The IEA cut Iraq’s sustainable capacity estimates by 140,000 barrels a day due to lingering bottlenecks in aging southern infrastructure. Pipelines are frequently targeted by insurgents or fail due to lack of maintenance. In the most recent outage, a key oil pipeline to Turkey was knocked out by an explosion blamed on a falling pylon.

Those and other obstacles leave Saudi Arabia and the U.A.E. as the world’s only major producers with sizable spare capacity, about 3.25 million barrels a day, according to the IEA.

Despite the capacity to pump more, the two producers aren’t moving to open taps wider and make up the shortfalls from other members. Saudi Arabia has said publicly it wants to set an example by complying with its agreed production ceiling.

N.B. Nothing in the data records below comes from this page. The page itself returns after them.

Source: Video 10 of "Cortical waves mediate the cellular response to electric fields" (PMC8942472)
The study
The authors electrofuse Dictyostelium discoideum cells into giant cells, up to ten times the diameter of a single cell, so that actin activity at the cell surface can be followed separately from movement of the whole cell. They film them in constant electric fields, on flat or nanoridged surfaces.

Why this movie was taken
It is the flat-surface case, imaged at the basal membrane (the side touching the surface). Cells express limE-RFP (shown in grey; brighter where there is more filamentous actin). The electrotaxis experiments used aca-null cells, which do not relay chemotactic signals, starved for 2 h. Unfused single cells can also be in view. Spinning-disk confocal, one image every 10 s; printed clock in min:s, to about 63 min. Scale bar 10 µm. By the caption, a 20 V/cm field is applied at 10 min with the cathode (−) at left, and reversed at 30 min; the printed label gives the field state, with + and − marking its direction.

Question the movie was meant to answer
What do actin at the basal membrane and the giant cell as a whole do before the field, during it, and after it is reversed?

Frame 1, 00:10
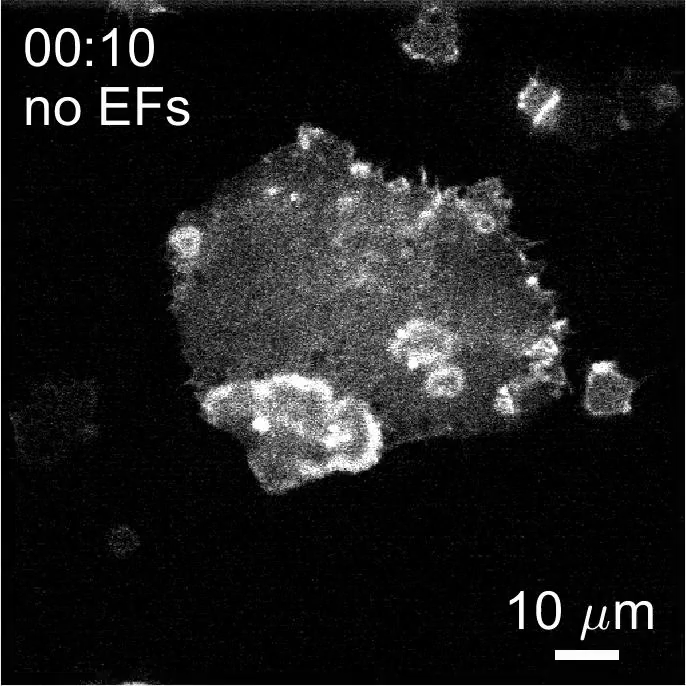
The giant cell, made by fusing many Dictyostelium amoebae, presses a basal membrane about 60 µm across against the flat surface, while unfused neighbours span only 7-10 µm. LimE-RFP binds filamentous actin, so bright zones mark where the cortex is heavily polymerised. In Dictyostelium, other work shows that this cortex is excitable: Ras and PI3K activity triggers branched actin assembly through Arp2/3, positive feedback spreads it, and slower inhibition shuts it down behind, so actin travels as bands or rings. A wave that reaches the cell edge can push it outward. In a small cell, wave and protrusion are hard to separate; here there is room to watch waves apart from the cell's movement. The experiment asks whether a field biases where waves arise and travel, and whether the whole cell follows.

Without a field, the cortex is already active at several separate sites. The largest is a scalloped, bright-rimmed actin zone in a lobe at one margin, probably several merged wave fronts. Smaller rings sit inside the basal area and at other edges; some could be macropinocytic cups. Short spikes, probably filopodia or retraction fibres, fringe another margin, and the dim cortex between is quiet. No single front dominates, though one frame cannot show direction of travel.

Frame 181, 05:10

The kingdom has repeatedly put pressure on other members that had overproduced above their quotas in the past.

At an energy conference this week, Saudi energy minister Abdulaziz bin Salman said it would be unfair for the kingdom to breach its quota to make up for other members’ shortfalls. His Emirati counterpart, Suhail al-Mazrouei, said it was up to others outside the coalition to invest to put more barrels on the market.

Both nations have also been reluctant to take unilateral action following a string of bruising battles within OPEC+, including a short-lived dispute over quotas between Saudi Arabia and the U.A.E. last year. Just before the pandemic, Russia and Saudi Arabia were engaged in a fierce price war, vying to outpump each other and steal market share after failing to reach an agreement on a coordinated oil policy.